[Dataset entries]
__________

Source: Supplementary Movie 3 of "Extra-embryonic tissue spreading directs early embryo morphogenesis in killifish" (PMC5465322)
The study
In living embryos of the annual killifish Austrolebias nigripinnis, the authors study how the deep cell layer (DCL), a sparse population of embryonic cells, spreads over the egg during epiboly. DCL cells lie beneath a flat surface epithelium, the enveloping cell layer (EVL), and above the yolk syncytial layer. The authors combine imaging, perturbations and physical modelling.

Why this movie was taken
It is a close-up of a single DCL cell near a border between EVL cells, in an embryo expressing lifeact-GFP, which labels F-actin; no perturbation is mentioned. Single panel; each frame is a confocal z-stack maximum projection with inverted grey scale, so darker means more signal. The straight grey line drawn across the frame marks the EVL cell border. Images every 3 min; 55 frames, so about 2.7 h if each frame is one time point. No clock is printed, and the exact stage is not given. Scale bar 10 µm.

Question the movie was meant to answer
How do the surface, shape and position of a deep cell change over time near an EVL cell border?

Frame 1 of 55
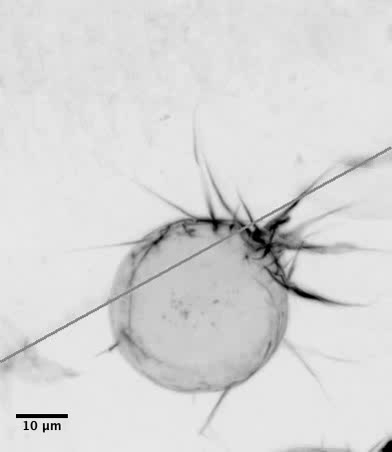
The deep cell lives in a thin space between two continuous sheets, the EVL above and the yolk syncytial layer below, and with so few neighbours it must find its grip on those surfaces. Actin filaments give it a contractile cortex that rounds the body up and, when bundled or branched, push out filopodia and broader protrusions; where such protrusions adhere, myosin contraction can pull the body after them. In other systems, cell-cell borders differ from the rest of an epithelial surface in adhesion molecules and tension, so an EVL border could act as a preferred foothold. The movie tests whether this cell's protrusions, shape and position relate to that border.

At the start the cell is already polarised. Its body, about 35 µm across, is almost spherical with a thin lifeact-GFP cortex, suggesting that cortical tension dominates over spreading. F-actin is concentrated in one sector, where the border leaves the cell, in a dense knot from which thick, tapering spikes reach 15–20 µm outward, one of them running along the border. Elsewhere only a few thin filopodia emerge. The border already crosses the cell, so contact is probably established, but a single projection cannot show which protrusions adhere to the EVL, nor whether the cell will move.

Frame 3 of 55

__________

## About this exercise
Exact copy, no pictures: reproduce every record as it stands.

## Worked solution
Source: Supplementary Movie 3 of "Extra-embryonic tissue spreading directs early embryo morphogenesis in killifish" (PMC5465322)
The study
In living embryos of the annual killifish Austrolebias nigripinnis, the authors study how the deep cell layer (DCL), a sparse population of embryonic cells, spreads over the egg during epiboly. DCL cells lie beneath a flat surface epithelium, the enveloping cell layer (EVL), and above the yolk syncytial layer. The authors combine imaging, perturbations and physical modelling.

Why this movie was taken
It is a close-up of a single DCL cell near a border between EVL cells, in an embryo expressing lifeact-GFP, which labels F-actin; no perturbation is mentioned. Single panel; each frame is a confocal z-stack maximum projection with inverted grey scale, so darker means more signal. The straight grey line drawn across the frame marks the EVL cell border. Images every 3 min; 55 frames, so about 2.7 h if each frame is one time point. No clock is printed, and the exact stage is not given. Scale bar 10 µm.

Question the movie was meant to answer
How do the surface, shape and position of a deep cell change over time near an EVL cell border?

Frame 1 of 55
The deep cell lives in a thin space between two continuous sheets, the EVL above and the yolk syncytial layer below, and with so few neighbours it must find its grip on those surfaces. Actin filaments give it a contractile cortex that rounds the body up and, when bundled or branched, push out filopodia and broader protrusions; where such protrusions adhere, myosin contraction can pull the body after them. In other systems, cell-cell borders differ from the rest of an epithelial surface in adhesion molecules and tension, so an EVL border could act as a preferred foothold. The movie tests whether this cell's protrusions, shape and position relate to that border.

At the start the cell is already polarised. Its body, about 35 µm across, is almost spherical with a thin lifeact-GFP cortex, suggesting that cortical tension dominates over spreading. F-actin is concentrated in one sector, where the border leaves the cell, in a dense knot from which thick, tapering spikes reach 15–20 µm outward, one of them running along the border. Elsewhere only a few thin filopodia emerge. The border already crosses the cell, so contact is probably established, but a single projection cannot show which protrusions adhere to the EVL, nor whether the cell will move.

Frame 3 of 55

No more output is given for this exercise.